Разговаривая с сенатором, мы все время ощущали его, если можно так выразиться, напружиненность, даже тогда, когда шутил, улыбаясь лицом, но не глазами, он был как бы готов к прыжку. Много знал, был хорошо информирован в самых различных вопросах внутренней и мировой политики, отвечал быстро, формулировал четко, точно, я бы сказал, отточенно. Впрочем, это относится к политике. Стоило нашей беседе выйти за круг обычных для него тем, стоило разговору принять несколько отвлеченный, просто человеческий характер, как куда что девалось. Исчезли и стремительная реакция, и четкость мысли. Сразу почувствовалось, что наш собеседник, оказавшись в сфере для него непривычной, почувствовал себя как-то, пожалуй, неуютно.
Конечно, трудно, основываясь на одном, хотя бы и продолжительном, разговоре, пускаться в обобщения. Но если говорить о первом (для меня обычно очень важном) впечатлении, то мне представилось тогда, что Роберт Кеннеди — человек одного интереса, в какой-то степени плоский, целиком и полностью замкнутый на политику, чувствующий себя привычно и свободно лишь в ее сфере. Впрочем, к Роберту Кеннеди, его личности, деятельности, сильным и слабым сторонам мы еще вернемся.
...Разговор касается семейства Кеннеди, его истории богатств, нынешнего его положения и планов на будущее. В ответ на наши вопросы Роберт рассказывает о своем отце, дедах, о семействе Кеннеди. Семейство это ирландское. Прадед братьев покинул родину и в поисках счастья отправился за океан. Нельзя сказать, чтобы ирландцам очень уж повезло в Америке. Миллионерами стали единицы, зато полицейских-ирландцев очень много — такова традиция. Покойный Джон Кеннеди острил как-то: «Ирландцы поставляют Соединенным Штатам полицейских и президентов». Впрочем, насчет президентов — преувеличение: Кеннеди первый.
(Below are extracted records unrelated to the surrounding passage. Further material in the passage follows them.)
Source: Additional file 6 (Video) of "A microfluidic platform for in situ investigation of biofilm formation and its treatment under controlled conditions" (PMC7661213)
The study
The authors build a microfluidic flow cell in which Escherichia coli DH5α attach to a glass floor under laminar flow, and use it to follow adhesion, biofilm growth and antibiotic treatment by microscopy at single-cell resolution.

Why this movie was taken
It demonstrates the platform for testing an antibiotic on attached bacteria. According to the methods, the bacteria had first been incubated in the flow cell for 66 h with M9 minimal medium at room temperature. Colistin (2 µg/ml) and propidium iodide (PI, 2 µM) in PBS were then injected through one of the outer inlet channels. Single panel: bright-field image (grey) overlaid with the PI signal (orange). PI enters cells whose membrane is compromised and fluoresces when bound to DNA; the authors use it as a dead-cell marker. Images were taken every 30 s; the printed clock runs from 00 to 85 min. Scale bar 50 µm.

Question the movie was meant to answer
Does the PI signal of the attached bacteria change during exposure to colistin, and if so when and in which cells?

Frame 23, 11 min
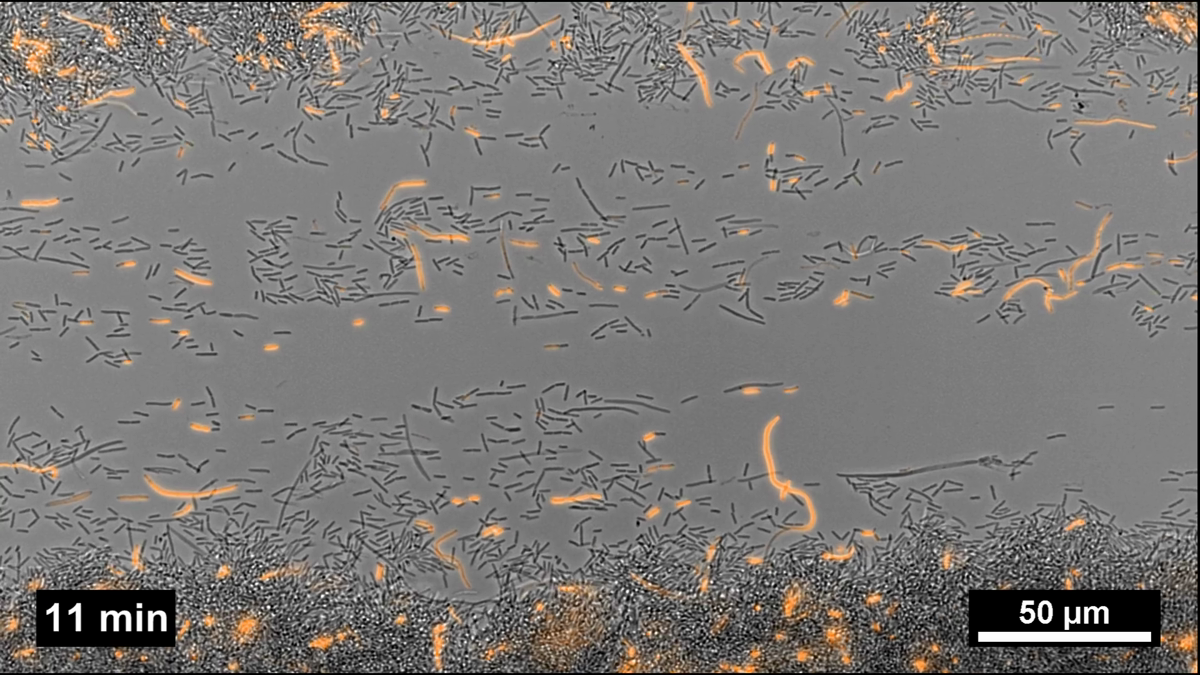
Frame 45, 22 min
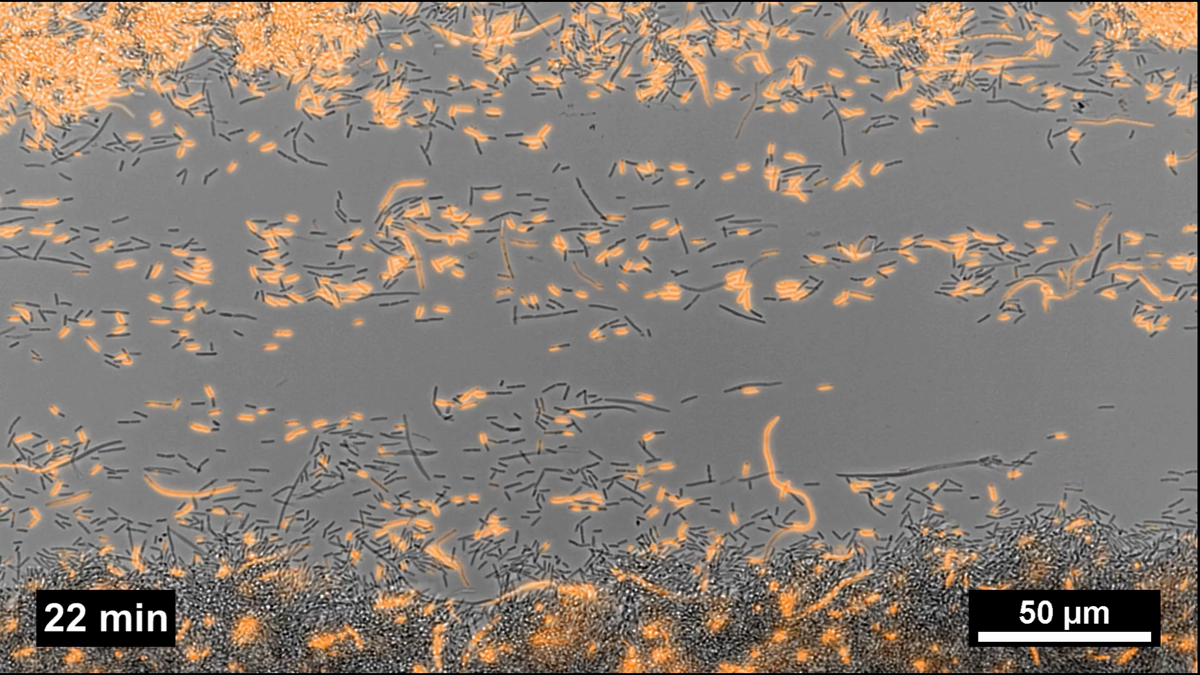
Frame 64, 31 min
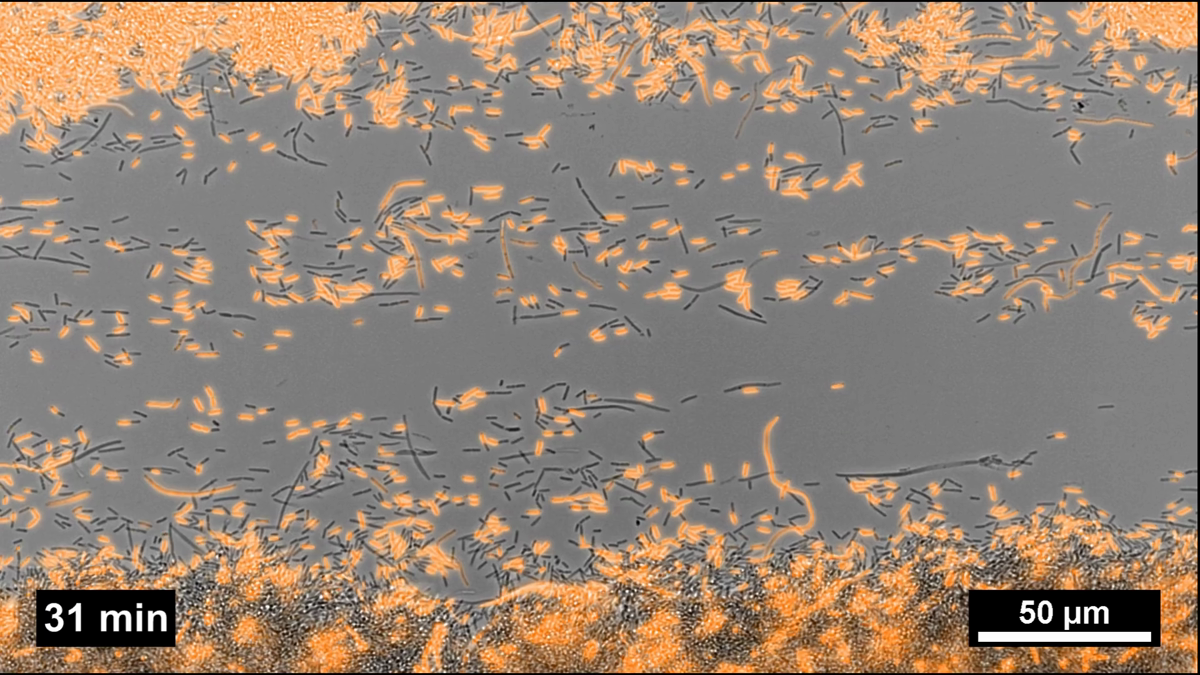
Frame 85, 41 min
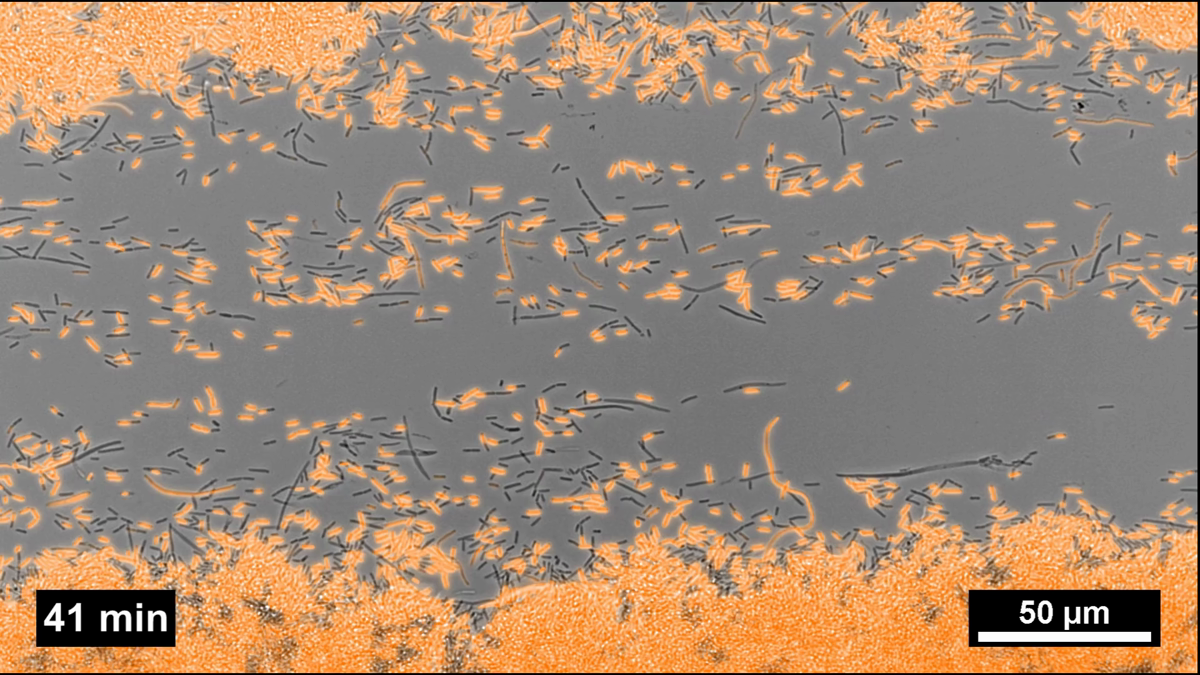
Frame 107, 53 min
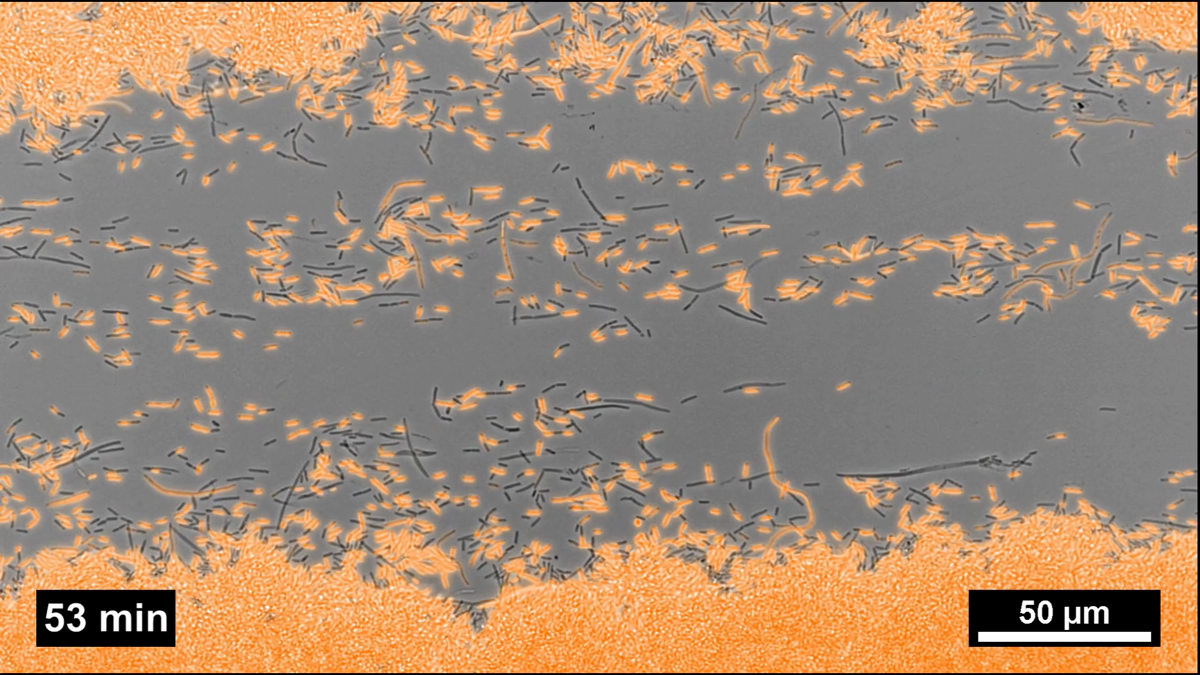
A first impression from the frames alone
Membrane failure splits into two schedules about 10 min apart, and the split falls near a cell-free lane. At 17 to 19 min (frames 35-39) the middle band is heavily PI-labelled, while exposed rods just across the bare lane, a few tens of µm away, are mostly unlabelled. These then fail with the lower community. Sparse and dense cells share the schedule of their side. Small molecules normally cross tens of µm of open liquid in seconds to tens of seconds, so simple diffusion delay should not give a 10 min lag. This needs a lasting concentration difference (side-by-side laminar streams), a sink of colistin-binding cells, or a difference in physiology set up during the 66 h of growth. The bare lane might mark an old stream boundary, which is a guess.

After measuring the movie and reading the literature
Antibiotic damage reaches one side of field later
In one antibiotic movie, scattered bacteria on one side let in the death dye about 6 min later than those on the other side, and crowded ones about 16 min later; the delay looks gradual rather than a jump at the empty lane, although too few cells border the lane to rule out a jump.

Colistin damages the bacterial envelope, and propidium iodide (PI) then lights the cell. In this single movie the upper half of the field lights before the lower half. By 19.5 min, 66 of 258 sparse upper rods had labelled but only 14 of 177 sparse lower rods. Among responders the medians are 17.5 (n=100) and 23.5 min (n=49), p=2e-5; the lag lies between 3 and 10.5 min. The crowded communities differ by about 16 min. Counting orange area without segmenting cells gives the same order.

The first reader's two schedules split by the bare lane are not established. Rods within 15 um of it start at 21.0 (n=15) and 21.75 min (n=16), and labelled counts by 19.5 min on wider banks, 9/51 and 8/72, do not differ (p=0.43). Yet the interval for the difference runs from -3 to +10 min, so a step is not excluded. Between 60 and 150 um onset prefers a line, but the speed at which a cell fills with dye prefers a step at the lane, and sparse rods over a wider range do not choose between models. Over the whole field the best simple description is flat near 17 min, then a climb to 35 min, starting somewhere between 85 and 130 um. Sparse and dense cells share timing above, not below.

The cause is inferred, not seen. Objects that label early start at 2.5 min on both sides, so the solution was not 10 min late. Drug entered by one outer inlet and the drawing shows a second stream beside it, so a lasting difference in colistin exposure is my leading guess, at about 55%. Slower dye filling below fits. Three results do not: final dye signal is equal on the two sides, cells just above the lane start late yet fill fast, and the drawing places all the bacteria within the drug stream. Depletion by the large lower community cannot be separated from position. Cell state is a strong rival: polymyxin killing depends on metabolism, starved cells respond late to a related peptide, and most sparse rods here never pass the labelling test.

The paper prints the asymmetry in Fig. 5 without describing it, and gives no flow rate for this step. Growth movies and Fig. 3 show bare strips without any drug, so the lane needs no stream boundary. Graded delay across laminar streams is known in animal cells. What remains is a modest caution: measure exposure at the field. A tracer plus an inlet swap would decide.

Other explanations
1) Sink in the lower community (about 25%, within the supply total). For: onset rises with density below (rho 0.41). Against: none above, even in the top community (rho 0.01, n=191). Lower rods outside the community (n=94): distance to its edge gives partial r 0.10 (p=0.36), depth 0.18 (p=0.09): inconclusive. Depth and density are confounded below (partials 0.12 and 0.14).
2) Physiology set in 66 h growth, or nutrient present during treatment (about 30%). For: polymyxin B killing of stationary E. coli needs a carbon source and lags 15 min; starved cells respond about 5 min later to LL37; many sparse rods never label; onset and rise time decouple. Against: sparse and dense upper cells, likely fed differently, share timing. No measurement here tests cell state.
3) Two discrete domains split at the lane (about 10%, as a pattern, compatible with any cause). For: rise-time step, mixed-sample step terms. Against: onset on the banks similar, 60-150 um onset prefers a line.
4) Late arrival of solution (<5%): early objects start at 2.5 min on both sides.
5) Display, focus or segmentation artefact (about 5% for the lag): tile count agrees; drift and background steady. Rise time is more exposed, as the overlay may be clipped and neighbour glow leaks in.

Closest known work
All opened in part, by keyword passages.
PMC13302910, nearest: side-by-side laminar streams; exposed cells respond at about 50 min, those near the interface at about 100 min, far cells later. Same: graded delay across the channel. Differs: TNF and NF-kB in animal cells.
PMC6298785: E. coli absorb LL37 and spare neighbours. Differs: no lateral front.
PMC11774018: starved E. coli about 5 min later to LL37. Differs: no spatial pattern.
PMC12578643: polymyxin B killing needs metabolism. Differs: no surface community.
PMC4762895: colistin and PI on P. aeruginosa flow-chamber biofilm, survivors at the substratum. Differs: species, no lateral lag.
Left as new: only the measured lateral PI-onset lag under colistin in one field of attached E. coli. Searches limited.

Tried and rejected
Density alone (AIC 2889 vs step 2654, all 551). Wave along the flow axis: none. Late dye arrival: same early start. Distance to lower edge: inconclusive. Simple threshold onset dropped: late false onsets, probably neighbour glow. Step at the lane: unnecessary for onset, not excluded; kept for rise time. My earlier statements that a step was rejected and that upper-bank n was 14 are corrected here (one boundary object). First sandbox run ended in a memory error after its main prints.

Но дед президента выбился в люди. И дело здесь не только в его хватке бизнесмена, но и в том поле, на котором он решил собирать свою жатву. Поселившись в Бостоне, Патрик Дж. Кеннеди начал свою карьеру как содержатель трактира. Строгие убеждения верующего католика нисколько не мешали ему спаивать сограждан. Одним словом, к концу жизни он уже более или менее процветающий буржуа, член муниципального совета Бостона, а незадолго до смерти был избран в сенат штата Массачусетс.
Во всяком случае, своему сыну Джозефу старик оставил налаженное дело и счет в банке, а также вполне солидные пакеты акций баров, угольной компании, фирмы по оптовой продаже спиртных напитков и банка средних размеров.
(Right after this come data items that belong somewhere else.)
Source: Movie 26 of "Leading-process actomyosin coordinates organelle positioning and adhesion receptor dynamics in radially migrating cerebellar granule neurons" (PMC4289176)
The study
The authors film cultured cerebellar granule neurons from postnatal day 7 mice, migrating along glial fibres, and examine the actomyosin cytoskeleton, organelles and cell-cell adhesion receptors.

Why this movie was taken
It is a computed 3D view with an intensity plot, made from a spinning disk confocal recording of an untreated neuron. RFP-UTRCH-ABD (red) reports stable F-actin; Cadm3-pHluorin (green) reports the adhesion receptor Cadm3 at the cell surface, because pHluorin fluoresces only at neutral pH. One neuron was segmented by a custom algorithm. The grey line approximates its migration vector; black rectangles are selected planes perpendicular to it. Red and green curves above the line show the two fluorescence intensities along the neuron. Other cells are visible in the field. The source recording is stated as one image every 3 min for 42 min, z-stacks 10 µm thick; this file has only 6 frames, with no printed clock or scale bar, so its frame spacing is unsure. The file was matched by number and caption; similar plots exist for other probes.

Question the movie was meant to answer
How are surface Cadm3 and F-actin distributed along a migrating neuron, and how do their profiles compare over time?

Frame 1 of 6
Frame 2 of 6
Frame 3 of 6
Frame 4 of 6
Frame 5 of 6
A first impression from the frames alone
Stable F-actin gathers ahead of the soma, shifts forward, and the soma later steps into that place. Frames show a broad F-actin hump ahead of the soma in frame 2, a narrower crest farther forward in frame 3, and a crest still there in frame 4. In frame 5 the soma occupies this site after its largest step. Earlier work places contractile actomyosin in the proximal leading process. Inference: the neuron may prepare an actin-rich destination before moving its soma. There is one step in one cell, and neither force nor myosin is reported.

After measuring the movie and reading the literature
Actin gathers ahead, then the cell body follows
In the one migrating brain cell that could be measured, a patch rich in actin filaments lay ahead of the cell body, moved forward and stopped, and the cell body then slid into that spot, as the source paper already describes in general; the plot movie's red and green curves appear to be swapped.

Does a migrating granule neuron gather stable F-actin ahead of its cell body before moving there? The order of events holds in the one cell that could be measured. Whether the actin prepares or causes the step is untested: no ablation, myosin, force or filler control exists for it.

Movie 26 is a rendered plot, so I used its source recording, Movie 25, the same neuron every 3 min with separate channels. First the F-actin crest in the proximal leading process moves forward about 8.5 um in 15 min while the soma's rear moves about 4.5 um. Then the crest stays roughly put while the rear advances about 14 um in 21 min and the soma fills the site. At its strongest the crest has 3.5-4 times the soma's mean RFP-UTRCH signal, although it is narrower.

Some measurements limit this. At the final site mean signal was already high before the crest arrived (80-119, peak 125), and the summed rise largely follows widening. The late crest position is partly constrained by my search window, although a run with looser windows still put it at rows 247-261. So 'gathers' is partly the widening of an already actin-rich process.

Высокий, рыжеволосый и голубоглазый Джозеф Кеннеди, гроза юных леди Бостона, был человеком властным и честолюбивым. Его бесило то, что спесивая бостонская знать и близко не подпускала к себе сына трактирщика. Тогда-то и встретил он красавицу Розу Фитцджеральд — украшение великосветских балов города, дочь Джона Фитцджеральда по кличке Хани Фитц — «милашка Фитц», человека, которому бостонские воротилы 40 лет подряд доверяли пост мэра города. Кстати, дедушка Фитц дожил до того дня, когда его внук стал сенатором Соединенных Штатов. Рассказывают, что, узнав о столь радостном событии, старикан, презрев возраст, на радостях забрался на стол и начал отплясывать огненную джигу, напевая при этом сентиментальный боевик прошлого века «Моя милая Аделаида».